Le tribunal correctionnel de Paris a rendu son verdict ce jeudi 10 juin 2026 dans le procès des agresseurs de l'opposant azerbaïdjanais Mahammad Mirzali. Le chef du commando, un homme âgé de 45 ans de nationalité azerbaïdjanaise, a été condamné à trente ans de réclusion criminelle pour tentative d'assassinat en bande organisée. Les autres membres du commando ont écopé de peines allant de cinq à vingt ans de prison.
Une agression violente en plein Paris
L'agression s'était déroulée le 12 mars 2025, dans le 16e arrondissement de Paris. Mahammad Mirzali, connu pour son opposition au régime du président Ilham Aliev, avait été violemment attaqué par plusieurs hommes alors qu'il sortait de son domicile. Grièvement blessé, il avait été transporté à l'hôpital où il avait été opéré d'urgence. Les enquêteurs avaient rapidement établi que l'attaque avait été commanditée par des services secrets azerbaïdjanais, bien que le gouvernement de Bakou ait toujours nié toute implication.

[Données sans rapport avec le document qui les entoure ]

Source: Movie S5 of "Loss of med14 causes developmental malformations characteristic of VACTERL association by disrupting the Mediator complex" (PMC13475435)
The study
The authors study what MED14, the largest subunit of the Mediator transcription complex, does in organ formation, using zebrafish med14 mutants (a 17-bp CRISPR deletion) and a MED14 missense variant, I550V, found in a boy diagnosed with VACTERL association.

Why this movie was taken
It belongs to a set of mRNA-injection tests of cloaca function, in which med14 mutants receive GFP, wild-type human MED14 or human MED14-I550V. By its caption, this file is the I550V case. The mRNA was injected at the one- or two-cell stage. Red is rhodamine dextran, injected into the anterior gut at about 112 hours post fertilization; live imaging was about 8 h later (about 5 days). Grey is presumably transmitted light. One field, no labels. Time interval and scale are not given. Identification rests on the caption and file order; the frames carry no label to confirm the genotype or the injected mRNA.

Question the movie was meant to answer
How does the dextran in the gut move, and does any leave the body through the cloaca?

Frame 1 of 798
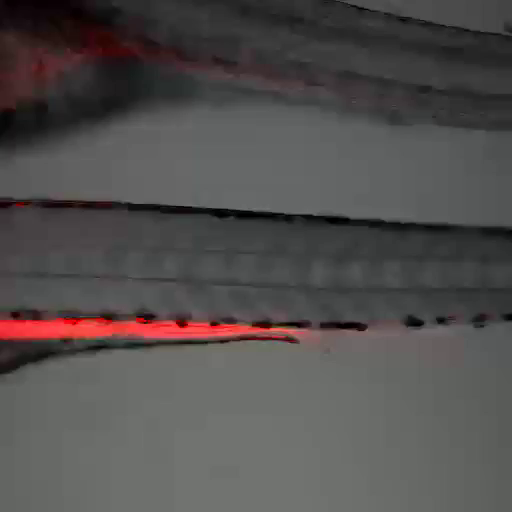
The main larva is a zebrafish at about 5 days, with its trunk on one side and its tail on the other. The notochord and muscle segments lie above the gut, and melanophores line the back and the gut's upper edge. At this age the gut is normally an open epithelial tube wrapped in smooth muscle. Enteric neurons and pacemaker cells coordinate its contractions, and contents leave through the terminal hindgut, which opens together with the pronephric ducts at the cloacal region by 4 to 5 days (PMC7426641). Rhodamine dextran is largely unabsorbed, so it reports where luminal fluid goes. The experiment asks whether a med14 mutant given MED14-I550V mRNA has an outlet that works, which requires both an open passage and propulsion.

Eight hours after anterior injection, dextran has reached the hindgut: a dense column fills the lumen and tapers toward the end of the pigmented ventral body wall, a small lip. The gut is therefore continuous at least nearly to its end. Beyond the lip the signal becomes faint, and a weak haze lies beneath the tail; one frame cannot say whether this is dextran in the last stretch of the canal, dextran already released, or glow from the bright lumen. A neighbouring larva carries only weak, diffuse signal in its belly and ventral trunk, with no sharply bounded lumen, so it is not a useful comparison for gut filling.

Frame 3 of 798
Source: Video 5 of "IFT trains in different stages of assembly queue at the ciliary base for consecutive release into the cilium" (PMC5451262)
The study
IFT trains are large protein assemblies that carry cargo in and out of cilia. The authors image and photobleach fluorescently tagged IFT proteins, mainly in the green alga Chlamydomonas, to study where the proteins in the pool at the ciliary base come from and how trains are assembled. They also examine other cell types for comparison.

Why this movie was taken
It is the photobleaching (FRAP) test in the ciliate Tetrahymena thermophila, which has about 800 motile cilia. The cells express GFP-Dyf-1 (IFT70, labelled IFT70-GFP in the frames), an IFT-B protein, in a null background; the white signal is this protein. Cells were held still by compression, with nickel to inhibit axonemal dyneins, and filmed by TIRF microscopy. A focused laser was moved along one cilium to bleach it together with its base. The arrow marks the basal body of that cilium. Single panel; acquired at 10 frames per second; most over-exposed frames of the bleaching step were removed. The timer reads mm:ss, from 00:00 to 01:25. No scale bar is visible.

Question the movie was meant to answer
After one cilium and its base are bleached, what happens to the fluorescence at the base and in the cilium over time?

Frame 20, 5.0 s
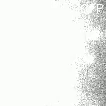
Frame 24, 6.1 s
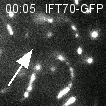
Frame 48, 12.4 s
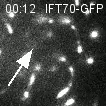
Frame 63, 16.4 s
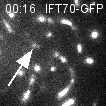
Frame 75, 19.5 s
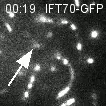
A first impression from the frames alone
The upper cilium's 'stationary' end cluster backs up after the bleach, from beyond the target's line to a position on it. Before bleaching, a bright hook projects past the target shaft and holds its place. At 6.1 s the surviving cluster sits at the far end of that hook. By about 20 s it has moved back along the upper cilium by more than its own length and then stays near the target's line. The isolated bright spot just beyond the junction hardly moves, so stage drift does not explain it. The notes treat this cluster as fixed. It could be slow retrograde movement of a whole tip accumulation, withdrawal or bending of the ciliary end, shortening, or release of a mechanical contact after the laser pulse.

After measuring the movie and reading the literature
Ciliary tip cluster shifts back, then out again
A bright patch of transport protein at the end of one Tetrahymena cilium shifts back by three to four pixels about ten seconds after a neighbouring cilium is bleached and later moves out and back again; slight movement of the cell or cilium is the likeliest cause, but this was not proved.

The cause is not established. No axoneme or membrane marker, mock bleach or second Tetrahymena movie exists, and one test of my preferred reading failed: over the whole movie, field-wide change does not predict movement of the cluster (r 0.06, p 0.41).

What is seen concerns one cluster, in one cilium of one cell. The bright IFT70-GFP patch ends at y 53.5 px before the bleach, 52.9 just after it and 49.4 by frames 81-100, while two of two isolated spots hold their y position. The displacement is therefore real and not stage drift. It is not a steady retreat: most of it is a 3 px step in frames 58-67, ten seconds after the laser. It is not permanent: the edge returns to 52.7 by frames 195-207 and falls back to 49.2 later. It is smaller than the cluster's length. Before the step the cluster also lengthened towards the base, its proximal edge moving 2.6 px against 1 px at the distal edge, as arriving trains merged.

The likeliest cause, at 0.55, is that the cilium's end shifted on the glass as the pressed cell or the cilium moved. The step lies within a second of the largest sharpening of the basal dots, and two of four measured ciliary ends retract across it. In the step both edges of the cluster move. The later outward movement follows a spell of blur in the distal parts of several cilia, and half of it comes before the next train arrives.

The counts limit this. The step begins two to four frames before the dots sharpen. Only two of the six largest field changes, and two of the six largest dot changes, have a cluster shift above 1 px; at frame 86 a large jump moved it by 0.08 px. At frame 186 the cluster moved out while the upper-left end moved in. Two of four ends did not respond to the step.

Redistribution of material within a fixed tip is the main rival (0.20). Motor-driven movement of the whole cluster (0.10) is disfavoured because the step, 1.2 px/s, is slower than eight of eight fitted anterograde tracks, 1.8-10.2 px/s; no retrograde track was measured. Shortening is refuted by the return. A laser effect is unlikely but untested.

Fig. 4D shows the cluster at two positions without comment. The paper notes cell movement and lost focus in its Chlamydomonas recordings. What is left as new is the time course in one cilium, which carries little weight. One caution: after about 17 s this cluster often lies on the target's tip line, so signal there could be mistaken for recovery.

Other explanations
1. Redistribution of IFT material in a fixed tip (trains merge, material leaves distally): 0.20. For: proximal growth before the step; trains reach the cluster through the movie; the second half of the outward move follows a train's arrival around frame 188. Against: both edges move in the step, and half of the outward move comes before that train arrives.

2. Slow motor-driven movement of the whole accumulation on a fixed axoneme: 0.10. For: axial, baseward, slow and reversible, and not tied to most field-wide events. Against: mean step speed 1.2 px/s (peak 1.4) is below all 8 of 8 anterograde tracks fitted, 1.8-10.2 px/s, median about 3.7; several fits are loose, and the slowest (1.84) is close. No retrograde train was cleanly measured, so there is no direct retrograde comparison.

3. Laser effect or released contact: 0.05. Against: the position is nearly unchanged just after the bleach and the step is 10 s later. Untested: no mock bleach.

4. Lasting shortening: under 0.02; refuted by the return to 52.7 px.

5. Rigid drift: refuted for the step by 2 of 2 spots.

Remaining about 0.08: unidentified, including active residual beating despite nickel.

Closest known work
Nearest: PMC5451262 (source, opened). Same cell in Fig. 4D, displacement visible but not discussed; left as new are only the time course, the reversal and the delay, in one cilium.
PMC5662288 (opened, passages): trains accumulate and remodel at the Chlamydomonas tip, first departure after about 3 s, retrograde 3 µm/s. Same: tip accumulation. Differs: no slow reversible shift of the whole accumulation in the passages read.
PMC3679542 (opened, passages): paused, surface-coupled trains pull Chlamydomonas over glass. Same: movement relative to the glass during IFT imaging. Differs: organism; a link to paused trains was not tested here.
PMC6682161 (opened, passages): TIRF of GFP-DYF1 in Tetrahymena. Same: reporter and method. Differs: no tip displacement in the passages read.
PMC12517402 (opened, passages): tips of beating cilia tracked in held Tetrahymena. Same: tips move while the cell is held. Differs: active beating, no IFT label.

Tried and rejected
Rigid drift: rejected for the step. Splice at the step: the duplicate test flags frame 1 only, large jumps only at the bleach, timer continuous. General coupling of cluster shift to field-wide change: tested, came out against (r 0.06, p 0.41). Coupling to basal-dot jumps: weak, r 0.25, with 2 of 6 events over 1 px. My earlier statements that the step coincides exactly with the focus jump, that the cluster simply translates, and that trains run at about 5 px/s were too strong and are withdrawn. Shaft position as a bending test: contaminated by trains. Lower-right phase correlation: confounded by trains. Video 4 ends: unreliable. Lower-left tip edge: noisy. Six searches returned no title or abstract describing this displacement.

Un procès sous haute surveillance
Le procès, qui s'est tenu à Paris du 1er au 10 juin 2026, a été marqué par des mesures de sécurité renforcées. Plusieurs témoins protégés ont été entendus, et les débats ont parfois été houleux. La défense a tenté de minimiser le rôle du chef du commando, arguant qu'il n'avait fait qu'exécuter des ordres. Mais les juges ont estimé que sa responsabilité était pleinement engagée, compte tenu de son rôle central dans l'organisation de l'attaque.
Une condamnation saluée par les défenseurs des droits de l'homme
La condamnation du chef du commando a été saluée par les organisations de défense des droits de l'homme, qui y voient un signal fort contre la répression des opposants politiques. « C'est une victoire pour la justice et pour tous ceux qui luttent contre l'autoritarisme en Azerbaïdjan », a déclaré Me Sarah Dupont, avocate de Mahammad Mirzali. Ce dernier, qui s'est dit satisfait du verdict, a toutefois appelé à la vigilance : « Le régime de Bakou ne reculera devant rien pour faire taire ses opposants. La France doit continuer à les protéger. »
Des peines pour tous les membres du commando
Outre le chef du commando, les autres accusés ont été condamnés à des peines allant de cinq à vingt ans de prison. L'un d'eux, considéré comme le chauffeur du groupe, a écopé de cinq ans pour complicité. Les autres, impliqués directement dans l'agression, ont reçu des peines de dix à vingt ans. Tous ont été reconnus coupables de tentative d'assassinat en bande organisée et d'association de malfaiteurs.
Le parquet avait requis des peines lourdes, allant de huit à trente ans de prison, en soulignant la gravité des faits et le contexte politique. Les avocats de la défense ont annoncé leur intention de faire appel. Le procès en appel devrait se tenir dans les prochains mois.
Un contexte de tensions diplomatiques
Cette affaire intervient dans un contexte de tensions diplomatiques entre la France et l'Azerbaïdjan. Paris a régulièrement critiqué le bilan des droits de l'homme à Bakou, tandis que l'Azerbaïdjan accuse la France de soutenir des opposants en exil. Le gouvernement azerbaïdjanais a dénoncé le verdict, le qualifiant de « politiquement motivé ». La France a réaffirmé son attachement à l'indépendance de la justice.
Mahammad Mirzali, qui réside en France depuis plusieurs années, continue de dénoncer les violations des droits de l'homme en Azerbaïdjan. Il a annoncé qu'il poursuivrait son combat politique, malgré les risques. « Je ne me tairai pas », a-t-il déclaré à l'issue du procès.